Production designer Victoria (Vita) Tzykun was born in the Ukraine, but she was raised in Israel, where she and her family lived during the first Gulf War. She says she was able to draw from these experiences in creating sets and costumes for the Lyric's war-torn production.
"I wanted to make it very clear that the Capulets and the Montagues looked different. So that nobody will get confused [with] who is who," says Tzykun. "I wanted to keep the Montagues in blacks and leathers and metallics, silvers. And the Capulets are going to go much more in khaki, camo."
Interview Highlights: Production Designer Vita Tzykun
On the fragile love of Romeo and Juliet
I Capuleti e i Montecchi [The Capulets and the Montagues] is actually based on early Italian sources that Shakespeare then used to create his Romeo and Juliet. There is no balcony scene. It is not Romeo and Juliet; it was not written by Shakespeare. It's an early folk, Italian story that concentrates much more on the conflict than it concentrates on the love. Even Romeo and Juliet constantly fight, up until the very end where, on their deathbed, they find peace eventually.
On a story that stays relevant today
This production, I think, is as relevant as it can be for our time and the state that our world is in today. Because on of the main themes of this production is the struggle of the individual to have a normal life in the midst of a war zone, and how fragile individual lives are up against the merciless machine of war.
On experiencing real war
When I was 12, I was in the Gulf War in Israel, and I had to sit with a gas mask on. Everywhere we went we had to carry our gas masks with us: to the theater, to the ballet class, to school. And then, you would be in the midst of shopping in the supermarket and then you would hear the air siren, and you had to run and look for cover anywhere you could and hope that you're going to get to that cover before the rocket falls.
So war is quite different than what you see on television, then what your kids play on video games. It is very, very painful to everybody who are involved, not just the soldiers who go and fight.
On an inescapable tomb
I feel like in this particular production what we're trying to show is how fragile the love of Romeo and Juliet is up against the giant war conglomerate. That's why it was very important for me to create a set that is towering and huge and looks like a giant tomb almost, like a giant, marble tomb, in which they are encased.
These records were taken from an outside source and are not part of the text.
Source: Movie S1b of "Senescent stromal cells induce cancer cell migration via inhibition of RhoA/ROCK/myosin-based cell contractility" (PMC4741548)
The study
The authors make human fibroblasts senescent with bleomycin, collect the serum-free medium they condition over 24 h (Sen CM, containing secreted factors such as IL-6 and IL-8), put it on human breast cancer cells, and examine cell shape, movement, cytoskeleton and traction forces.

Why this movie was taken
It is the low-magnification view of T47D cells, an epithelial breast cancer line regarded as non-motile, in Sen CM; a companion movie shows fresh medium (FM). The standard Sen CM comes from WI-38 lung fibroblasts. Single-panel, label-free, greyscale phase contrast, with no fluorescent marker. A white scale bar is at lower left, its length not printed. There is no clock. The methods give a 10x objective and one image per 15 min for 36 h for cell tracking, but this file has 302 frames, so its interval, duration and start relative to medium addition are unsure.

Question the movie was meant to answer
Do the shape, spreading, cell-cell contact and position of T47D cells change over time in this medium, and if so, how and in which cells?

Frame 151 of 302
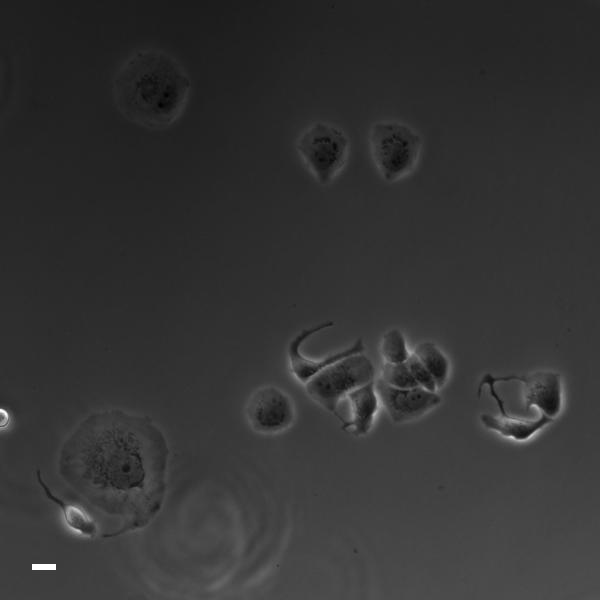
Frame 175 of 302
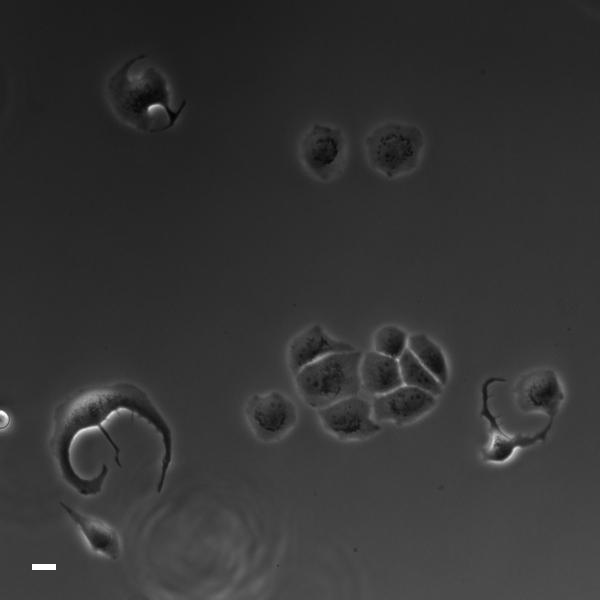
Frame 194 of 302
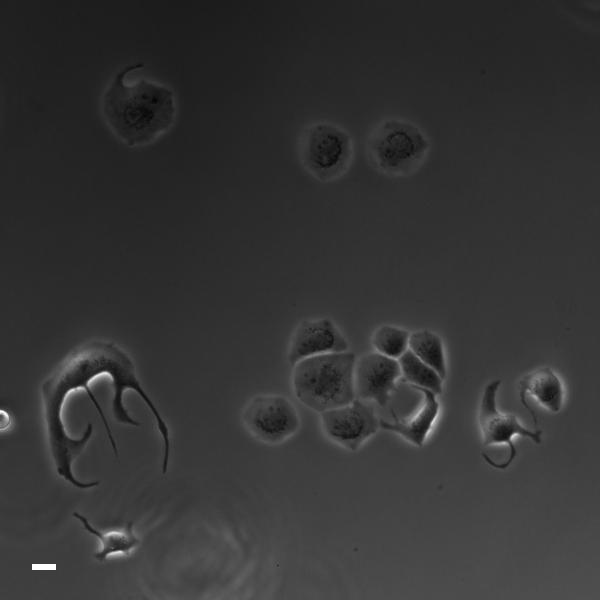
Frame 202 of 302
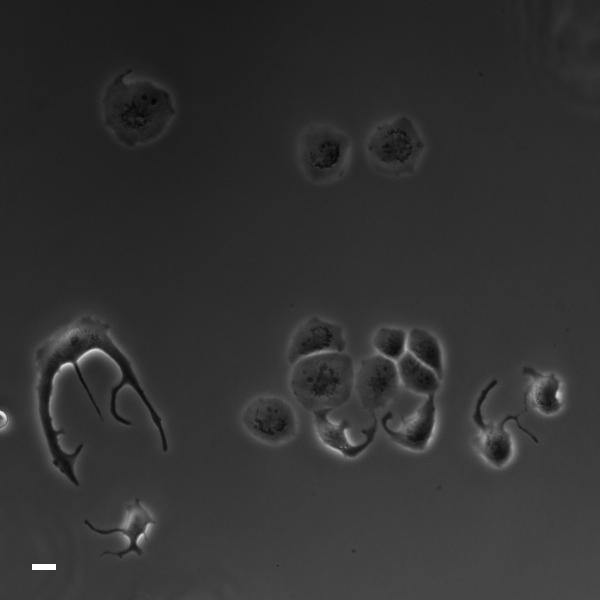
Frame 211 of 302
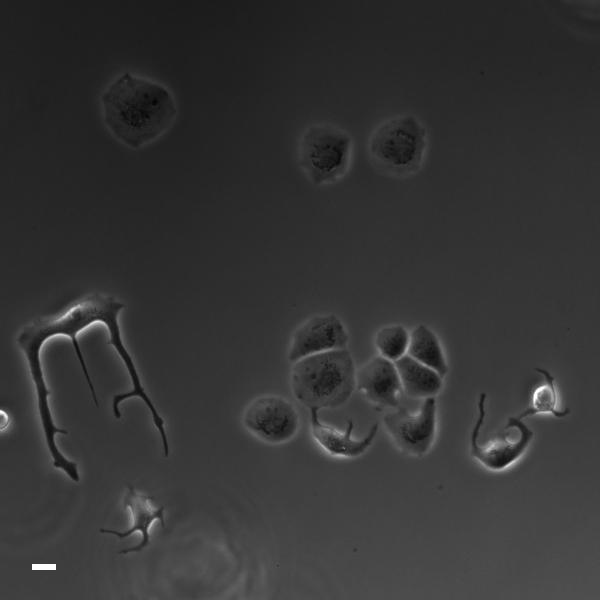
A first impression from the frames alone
Collapse often starts as a small round opening just inside the edge, then grows into a crescent. Seen: in several unconnected cells the first sign of collapse is a small, rounded clearing at or just inside an otherwise intact margin. It widens over a few frames while a thin rim or arc stays on the old perimeter. An ordinary edge retraction would move the whole margin inward. Established knowledge: in other cells, thin lamellae with reduced RhoA contractility can open round transcellular holes that grow, a process compared with dewetting. Inference: the lamella may rupture or dewet locally. If so, lowered tension resistance or extreme thinning could be the cause, rather than simply stronger contraction as the notes assumed.

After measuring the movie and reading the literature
Cell collapse starts as one rounded edge bay
In 8 collapse events from 6 flat breast cancer cells in medium from senescent fibroblasts, the cell gave way at one small spot at its edge, which widened into a round bay while parts of the old outline stayed as thin arcs; whether any of these began as a closed hole could not be settled.

The test that would decide this finding, whether a thin rim still closes the opening at its very first sign, could not be run reliably. First openings are a few pixels wide, and the intact thin edge itself has almost no contrast. So whether cells rupture inside the edge or peel at the edge stays open.

What is seen is simpler. In 8 of 8 collapse events examined, in 6 cells, the flat cell gave way at one place. A spot or notch at the margin became a rounded clearing and then a bay or crescent, while dark arcs remained along the old outline by eye. These events were chosen because they collapse, so they say nothing about how often collapse starts otherwise. In the three openings followed, the clearing came close to background brightness.

The reader's stronger claim, an opening inside an intact margin, was not shown in any event. At the first frame scored, 6 of 7 openings had a gap of 72-123 degrees without a dark rim; the seventh, against a neighbour, had 42; visibly closed rings gave 0-18. One large-cell event is an obvious edge notch. But in four events a spot came earlier than the scored frame, and a darker band outside the upper-left cell's spot at 219-221 leans the other way. Three enclosed rings seen later formed when arms closed round a bay.

The step repeats in S1c, with a spot at 10:15, a bay at 10:30 and arms at 11:00. S3a has bays in an already elongated cell. In fresh medium the two central spread cells stayed round in the frames sampled; one late brightening lies elsewhere in the field. Two drug movies begin after elongation.

My preferred reading, about 65%, is local loss of edge attachment between pinned stretches, which become the first tails. A hole that breaks its rim is about 20%. The cause is untested. The paper's endpoint data speak against stronger overall contraction: blebbistatin and Y27632 allow extensions, and Rho activation prevents them. They do not separate peeling from rupture.

The paper reports the collapse, shows the crescent in Fig 1d, 2f and 6c, and proposes cortex breakdown. RhoA-inhibited endothelial cells open enclosed tunnels at their thin periphery. What is left as new is modest: the single-spot start and tails as remnants of the old edge. Fast membrane-dye imaging from before onset would decide.

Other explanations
(1) True hole opening near the edge, rim broken within a frame or so (dewetting-like): about 20%. For: round clearing; ambiguous first spots in 3 events; darker band outside the UL spot at f219-221; lowered RhoA; Rho inhibitor alone gives a C-shaped cell round a bay (outline in Fig 6c). Against: open gap in 6 of 7 at first scoring; one clear edge notch; no enclosed opening seen at onset in any of 8.
(2) Local contraction burst: about 10%. For: fast collapse and bright rounded body. Against: lower traction in elongated cells; extensions in nearly all blebbistatin or Y27632 cells; Rho activator CN03 raises traction and cuts extensions to a few percent. Nocodazole, with traction at the FM level, also blocks extensions. All endpoint data, so a brief local contraction is not excluded.
(3) Bleb, vesicle or optical effect: about 5% for whole events; the isolated first spots could be this.
(4) Later closed rings as proof of holes: not supported in the 3 cases traced, where arms close round an existing bay.

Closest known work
Nearest, opened: PMC4741548, the source paper. Same cells, medium and collapse, with the crescent shown and cortex breakdown proposed. Left as new: only that collapse starts at one spot as a rounded bay and that the first tails are remnants of the old edge (8 events, 6 cells, plus S1c).
Opened in passages: PMC10959525. RhoA inhibition in endothelial cells opens transcellular tunnels preferentially at the thin periphery, treated as dewetting. Same: low RhoA, peripheral site. Different: enclosed openings seen with LifeAct that open and close; here no enclosed opening at onset was shown.
Not opened, abstracts only: PMC5490010 (actomyosin cable limits tunnel widening) and PMC8185649 (WAVE complex and sealing of transcellular holes). Search covered titles and abstracts of open papers only.

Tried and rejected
First-sign rim profiles: inconclusive, unusable in 3 of 6 cases. Rim-closure scan: hand-placed centres, script stopped in plotting so no overlay was checked, wrong direction at island f302. Old-outline retention number: confounded by darkening and contrary in the UL second event. Sudden-brightening screen: not specific to bays. One longer script returned nothing. Drug movies opened could not test onset; CN03, nocodazole and the remaining movies were not opened because all 5 openings were used. My earlier statement that fresh medium had no hits after f80 was wrong: there is one, at f174, away from the central spread cells.

The height was very important because I wanted to make it look like a grand tomb that is inescapable and always show the presence of the other side up above, so they can't just escape.
On making the audience think
I think the most exciting thing to me about the world I created is that I hope that it's going to connect with the people who see it so much that it's going to make them think twice, and evaluate twice every time they need to vote on a decision, or form an opinion when they see something on television, or read something on the news.
I think our job as designers is, the main job is to make the audience feel and think and I think that this production will absolutely definitely do that.
Victoria Tzykun talks about her work, in conversation with the Lyric Opera's director Deborah Sandler, on Wednesday, September 11, 2013, at 7 p.m. at The Jewish Community Center of Greater Kansas City, 5801 W 115 Street, Leawood, Kan., 913-327-8000.
The Lyric Opera of Kansas City presents The Capulets and the Montagues (I Capuleti e i Montecchi), September 21- 29, 2013, at the Kauffman Center for the Performing Arts, 1601 Broadway, Kansas City, Missouri. 816-931-2232.